There is much epidemiological, and some animal exposure studies, evidence that EDCs are associated with several uterine disorders however they receive less attention than ovarian conditions associated with EDC exposure. In addition, mechanistic studies of how different EDCs impact uterine development and function are severely lacking. One key question that is raised is that since the endometrium functionalis is shed each month with menstruation how these conditions persist in the absence of continued EDC exposure. This raised the question as to whether there was evidence for epigenetic regulation in the endometrium basalis of women with these different conditions as a result of EDC exposure. Indeed, this is a woefully understudied area of both EDC and uterine biology.

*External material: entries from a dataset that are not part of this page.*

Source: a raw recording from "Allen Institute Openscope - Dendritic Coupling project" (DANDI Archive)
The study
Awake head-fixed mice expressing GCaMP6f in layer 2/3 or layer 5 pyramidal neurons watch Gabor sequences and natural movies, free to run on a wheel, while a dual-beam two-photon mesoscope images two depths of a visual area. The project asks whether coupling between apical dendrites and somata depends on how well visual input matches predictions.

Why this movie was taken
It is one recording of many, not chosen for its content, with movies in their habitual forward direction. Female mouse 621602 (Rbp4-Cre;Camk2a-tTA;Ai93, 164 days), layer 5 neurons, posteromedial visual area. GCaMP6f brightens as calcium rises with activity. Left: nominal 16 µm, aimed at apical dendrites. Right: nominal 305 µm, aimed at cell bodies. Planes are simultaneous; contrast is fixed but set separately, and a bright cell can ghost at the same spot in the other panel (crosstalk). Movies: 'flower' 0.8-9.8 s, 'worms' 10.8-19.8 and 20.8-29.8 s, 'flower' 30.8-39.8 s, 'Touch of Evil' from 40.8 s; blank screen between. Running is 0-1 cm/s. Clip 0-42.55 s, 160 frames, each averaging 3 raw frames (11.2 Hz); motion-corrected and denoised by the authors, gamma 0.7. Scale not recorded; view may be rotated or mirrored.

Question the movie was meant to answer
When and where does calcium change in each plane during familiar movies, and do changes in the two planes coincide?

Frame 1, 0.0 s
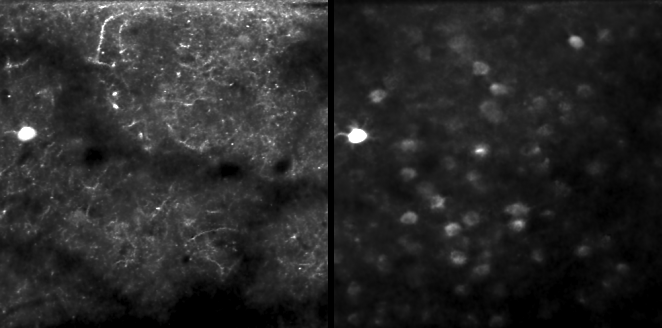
Layer 5 pyramidal neurons span most of the cortical depth: the soma sits deep, and an apical trunk rises to a branching tuft in layer 1, where long-range and feedback inputs arrive. In other work, back-propagating spikes carry somatic firing toward the tuft, while dendritic calcium spikes can push the soma into bursts; tuft branches can also act locally. The experiment asks whether the two compartments change calcium together as familiar movies begin and end.

At this moment the screen is blank, 0.8 s before "flower", and the animal is nearly still. Superficially, thin beaded dendrites form a dense mesh, with a few brighter, longer branches; dark bands and spots are probably blood vessels blocking light. Deeper, scattered somata glow dimly, several as rings because GCaMP6f is largely excluded from the nucleus, which suggests mostly modest calcium. One soma with visible proximal dendrites is far brighter, as is a small spot in another cell. One frame cannot tell recent firing from high indicator expression or chronically raised calcium. The bright soma's counterpart at the matching place in the dendritic plane is most likely crosstalk, so it is no evidence for coupling. Nor can these branches be assigned to particular somata.

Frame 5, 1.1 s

Found in many household and industrial products, endocrine disrupting chemicals or compounds (EDCs) are chemicals that, at certain doses, can interfere with the endocrine system in mammals. These disruptions can cause cancerous tumors, birth defects, and other developmental disorders. Any system in the body controlled by hormones can be affected by them. Female disorders are closely related to hormone imbalance, so endocrine disrupting chemicals can exert a negative impact on female reproduction. There have been several articles reviewing the relationship between EDCs and ovarian function [ 1 – 5 ], but fewer on their relationship to uterine function. Accumulating evidence has suggested that EDCs can induce epigenetic modulations [ 2 , 6 – 14 ], leading to gene expression changes and potentially causing female reproductive disorders, including atypical endometrial hyperplasia, female infertility, endometriosis, uterine fibroids, and recurrent pregnancy loss [ 8 , 12 , 15 – 17 ]. Many of the environmental endocrine disruptors have been shown to be involved in epigenetic regulation, including Bisphenol A (BPA), phthalates, dioxins, polychlorinated biphenyls (PCBs), and diethylstilbestrol (DES). There are three main mechanisms of epigenetic regulation triggered by environmental endocrine disruptors in utero-related female reproductive diseases: DNA methylation, histone modifications, and microRNA alterations. The signaling pathways involved in utero-related epigenetic regulation include but are not limited to the PI3K/AKT signaling pathway, the interaction between WDR5 and TET2, and the imprinted genes ASCL2 and HOXA10 [ 8 , 16 – 19 ]. Interestingly, for the study of the same imprinted gene, even for the same environmental endocrine disruptor, epigenetic regulation may go in diametrically opposite directions [ 19 – 21 ]. This is due to the complex biological activity of different EDCs that is related to the substance, dose, target, exposure window, and species-specific effects. Therefore, much research is required to fully understand the role of these ubiquitous toxins in women’s reproductive health. This article aims to review the current state of knowledge of how different EDCs contribute to the aetiology of uterine disease through epigenetic modifications. Evidence is taken from human epidemiological studies, in vitro cell based studies and in vivo animal studies.